Occasional celluloid musings from BarryG

Tuesday 5 July 2011

Mikado

There's much to laugh at, for good and bad reasons, in The Mikado, the first (1939) movie version of a Gilbert and Sullivan musical. The only totally negative feature is the stagey OTT make-up, visible proof that swatches of theatrical mascara and other facial paint look awful in close-ups. The gaudy costumes and lavish stage designs are more acceptably outre, as they suit the mock-Japanese setting and the Oscar-nominated Technicolor cinematography.


Although the movie was filmed at England's Pinewood studios and used many stars and choristers from the Savoy Theatre's D'Oyly Carte Company, it was a Hollywood co-production. To maximise its appeal to non-British audiences, it hired an American radio pop star (Kenny Baker) to take the role of wishy-washy Nanki-Poo, the Mikado's son and "second trombone", and an Australia-based D'Oyly Carte veteran (John Barclay) to giggle manically as the ludicrously logical Mikado.

A well-chosen Hollywood veteran talent took the director's chair. Trained as a violist and a composer, Victor Schertzinger had been Oscar-nominated for One Night of Love in 1934, and went on to make the first two Hope and Crosby Road movies. His last film, The Fleet's In, included four of his own songs, with lyrics by Johnny Mercer: Tangerine and I Remember You remain popular, explaining why the film's soundtrack (and sound recording) won Oscars in 1942. Schertzinger, at the age of 53, had died from a heart attack the previous October after completing the film (his 89th).

He worked with the then leading D'Oyly Carte stage director to add cinematic elements to a tradition-bound production that dared not stray too far from the beloved Gilbert's original 1885 staging.

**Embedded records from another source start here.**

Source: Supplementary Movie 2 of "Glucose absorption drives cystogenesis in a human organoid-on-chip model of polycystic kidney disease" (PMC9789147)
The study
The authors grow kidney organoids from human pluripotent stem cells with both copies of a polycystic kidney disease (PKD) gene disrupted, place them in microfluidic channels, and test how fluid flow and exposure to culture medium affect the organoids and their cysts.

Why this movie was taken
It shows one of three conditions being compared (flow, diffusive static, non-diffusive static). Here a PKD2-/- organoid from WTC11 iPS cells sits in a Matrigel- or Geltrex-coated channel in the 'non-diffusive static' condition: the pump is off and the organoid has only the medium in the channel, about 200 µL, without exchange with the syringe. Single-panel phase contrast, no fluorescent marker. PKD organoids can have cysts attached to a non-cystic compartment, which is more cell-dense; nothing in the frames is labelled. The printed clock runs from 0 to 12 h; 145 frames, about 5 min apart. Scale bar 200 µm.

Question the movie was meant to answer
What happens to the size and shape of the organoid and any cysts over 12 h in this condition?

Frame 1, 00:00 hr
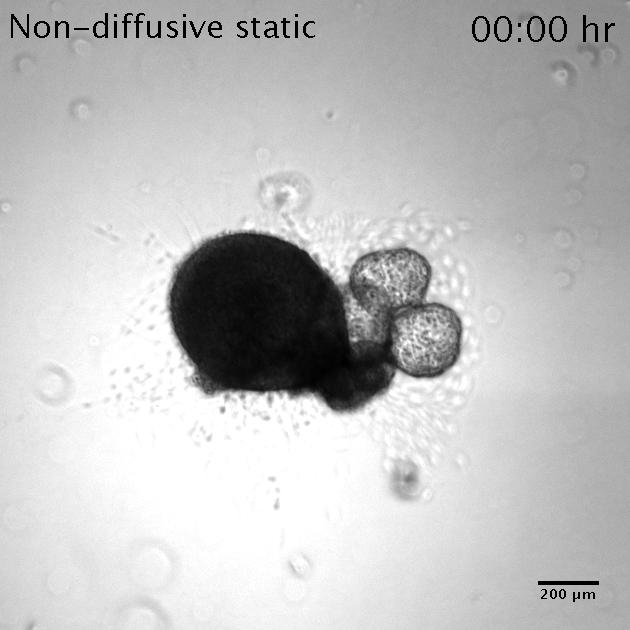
This PKD2-/- kidney organoid has already partitioned itself into a cell-dense body and fluid-filled cysts. The body, roughly 550 µm across, stops nearly all transmitted light, as expected of thickly packed tubules and stroma. At one end, beyond a smaller dense lobe, two rounded cysts about 230-260 µm wide let light through, with a third translucent compartment partly hidden between them and the body. Their smooth, convex outlines suggest walls held taut by luminal fluid, and their mottled texture is probably the thin epithelium seen face-on. Flattened cells have crawled out around the organoid, so it is anchored to the coated channel floor.

In kidney tubules, epithelial cells move solutes across their membranes and water follows; polycystin-2, the cation channel encoded by PKD2, normally helps keep tubule diameter in check. Without it, tubules balloon. A cyst's volume then depends on the balance of fluid entering and leaving its lumen, and on wall growth and stretch.

Here the pump is off and about 200 µL of medium must supply everything, including glucose, a solute the epithelium could carry inward. The test is whether the cysts swell, hold or shrink without flow or replenishment. One frame cannot show which way net fluid transport runs.

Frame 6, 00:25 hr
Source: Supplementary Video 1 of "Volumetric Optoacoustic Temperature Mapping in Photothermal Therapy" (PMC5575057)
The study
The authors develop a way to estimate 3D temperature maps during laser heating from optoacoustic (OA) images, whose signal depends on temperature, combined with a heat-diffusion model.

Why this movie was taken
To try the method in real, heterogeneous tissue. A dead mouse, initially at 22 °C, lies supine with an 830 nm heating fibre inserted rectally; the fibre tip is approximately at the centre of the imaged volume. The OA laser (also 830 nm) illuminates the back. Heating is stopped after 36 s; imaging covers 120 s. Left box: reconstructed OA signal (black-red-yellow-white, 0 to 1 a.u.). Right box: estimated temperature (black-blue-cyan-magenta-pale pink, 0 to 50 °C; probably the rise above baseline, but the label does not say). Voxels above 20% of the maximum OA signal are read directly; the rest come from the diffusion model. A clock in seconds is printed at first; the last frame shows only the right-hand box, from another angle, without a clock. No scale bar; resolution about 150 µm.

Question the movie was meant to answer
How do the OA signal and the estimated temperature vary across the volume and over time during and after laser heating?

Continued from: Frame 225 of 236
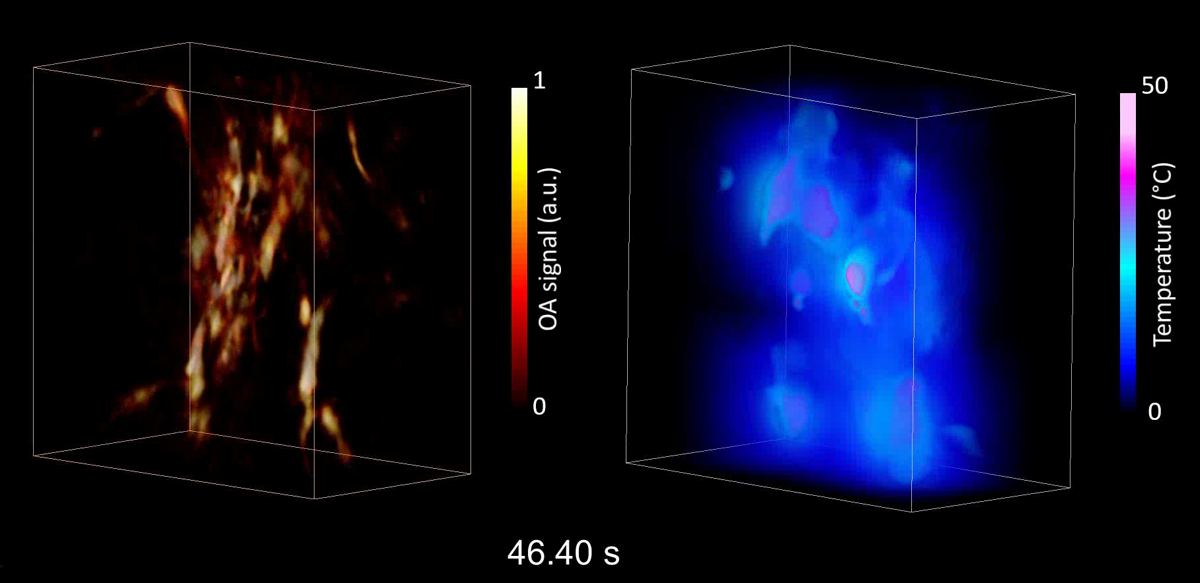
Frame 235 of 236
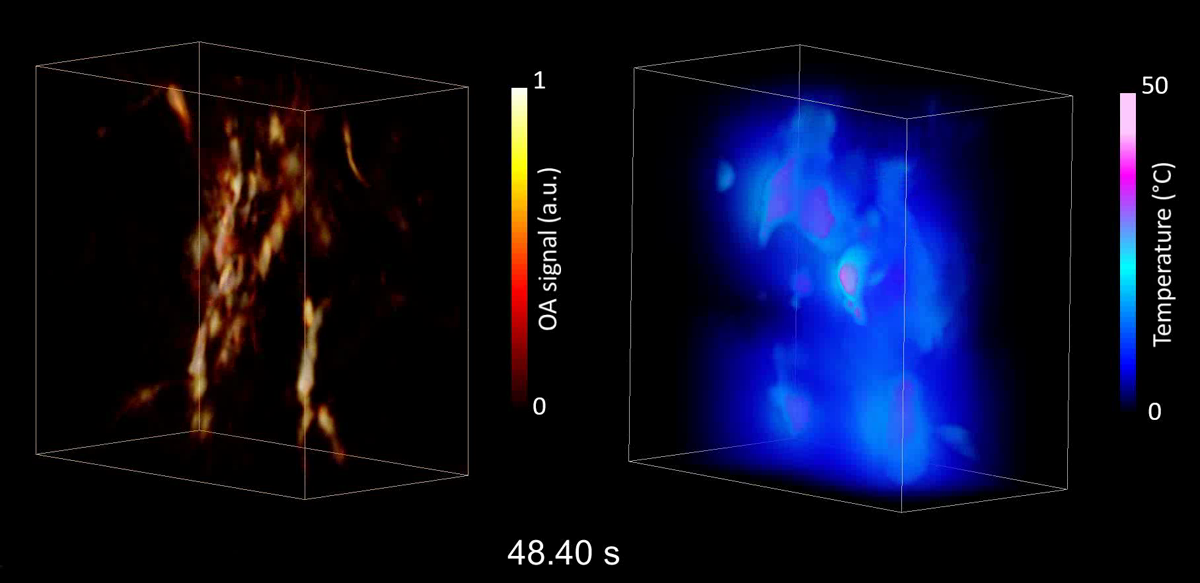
The heated tissue is still losing its stored heat slowly, 12.4 s after the laser stopped, and almost nothing changes visibly over these 2 s. Slow change is expected in the broad warm regions, because steep gradients have already relaxed, no blood flow removes heat, and conduction covers only about a millimetre in this time. The main zone's two remnants, the pelvic patches and the surrounding halo all hold, while the tiny spot loses the last of its hot centre.

The hottest point stays at very roughly 33 °C apart from a brief brightening near 47.8 s. It remains the hottest reading in the volume, but it has cooled by several degrees since switch-off and now changes as little as its surroundings.

The midline and pelvic vessels' OA signal fluctuates, stronger around 47.8 s and weaker by 48.4 s, and the lateral island's curved edge comes and goes with it. The hottest point's brief brightening at the same moment suggests that such fluctuations also reach the temperature estimate. Passive cooling cannot do that, so fluctuating light delivery or display scaling, with threshold crossing, remains the likelier cause.

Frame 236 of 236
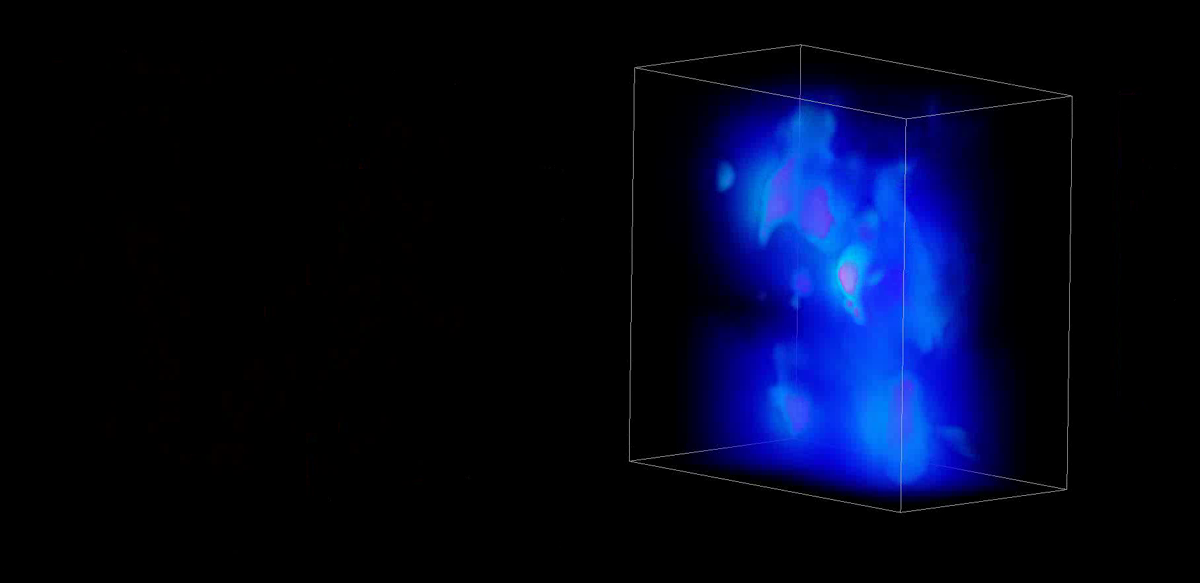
The heated tissue shows no clear change. The midline remnants, pelvic patches, surrounding halo and hottest point keep their positions and extent, seen from almost the same angle as at 48.4 s. The OA panel, scales and clock disappear together, so this is a display ending: the vessels have not lost their absorbing blood. Without a clock, this frame cannot yield a cooling rate.

The map therefore leaves the tissue only partly cooled. That is plausible where stopped circulation leaves conduction as almost the only way out, since spreading heat across 5 to 10 mm should take tens of seconds to over a minute. Imaging continued to 120 s, but the later return toward baseline is not shown here. The most believable thermal story remains local absorption near the fibre, then slow redistribution. The hottest point shares in that cooling, while the flickering lateral island and the abrupt steps in the map remain doubtful as readings of true tissue temperature.

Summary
In this dead mouse, retained blood and gut wall probably absorb the fibre's 830 nm light and warm. The tissue's OA response rises with temperature, so blood-filled vessels can report local heating. With circulation stopped, heat leaves mainly by conduction. The map is blank to 1.30 s, then warm tissue appears in several places at 1.60 s, faster than conduction could cross the volume, so scattered light probably heats several places directly. An abrupt dip at 4.0 to 4.6 s is probably estimate error. By 12.2 s two midline zones flank the volume's centre, with cores reading roughly 25 to 30 °C. By 28.6 s the main zone has an elongated core near 30 °C, a lateral hottest point reads roughly 35 °C, and patches near the pelvic vessels are warm. The hottest point peaks near 40 °C at about 33 to 36 s. The hot areas contract from about 33.5 s, before the stated end of heating at 36 s. The main core persists to 40.4 s, then breaks into two remnants, mostly by about 43 s, while the halo widens. At 48.4 s the hottest point reads roughly 33 °C and the tissue is only partly cooled.

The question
The movie answers this partly. The estimated temperature is patchy: it rises fast until about 3 s and more slowly afterwards, its hot areas peak near 33 s, and after 36 s the cores shrink while their surroundings warm (frames 14, 54, 136, 165, 195, 225). The OA signal is strongest in midline and pelvic vessels. It strengthens across the volume until about 25 s, stays high to about 32 s, then falls everywhere before switch-off and flickers during cooling, apart from a one-frame, volume-wide jump at 28.8 s (frame 137). An edge vessel where no heat is mapped follows the same rise and fall, so displayed brightness does not simply follow local temperature. Much of the smooth halo probably comes from the diffusion model. No independent thermometer checks accuracy, the scale may show a rise, and the timed sequence ends at 48.4 s, leaving later cooling unseen.

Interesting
First, OA signal turns down at about 32 s and the map's hot areas at about 33.5 s, both before the stated switch-off. The vessel without mapped heat falls too, so weaker imaging light or display scaling, passed on to the estimate, is likelier than early cooling; a clock offset could add to it. Haemoglobin chemistry might also matter in the hottest tissue: heated, deoxygenated blood in excised tissue developed an absorption band near 830 nm (PMC13559164), which the method would read as heat. I am confident of the timing, not the cause. Logging both lasers' output, a thermocouple, and a second wavelength would separate these.

Second, patches near the pelvic vessels warm far from the fibre tip, and the vessels' side branches gain OA signal with them. Their blood may absorb scattered light and become a secondary heat source, which would matter for sparing vessels. Confidence is low, because the edge vessel gains without mapped heat. Thermocouples, or repeating after flushing out the blood, would test it.

Third, the midline heats in two unequal zones rather than around one central focus. Gut contents, gas or local blood might steer light and heat. I am moderately sure of the pattern, but not its cause. Anatomical CT or MRI, and repeats with an emptied rectum or moved fibre, would test it.

An explanatory prologue and a throng of extras were added, ornate costumes and sets were created, and various songs were cut (including two of baleful man-hungry Katisha's ballads). The Criterion DVD (published by its second-tier Janus division) includes one deleted scene: the Lord High Executioner's famous ditty about his "little list" of abhorred people, which included "nigger minstrels". In 1941, the producers hadn't seen the need to revise that, and also included a topical comic cut-away to an extra with a Hitlerian moustache.

English director Mike Leigh (whose Topsy Turvy focused on The Mikado and the G&S/D'Oyly Carte working relationships) provides an illuminating to-camera commentary in another DVD item. Similarly, two American academics comment in useful detail, their remarks amplified by short clips from the movie. As so often, Criterion's packet transforms a pleasant movie into a worthy cinema relic.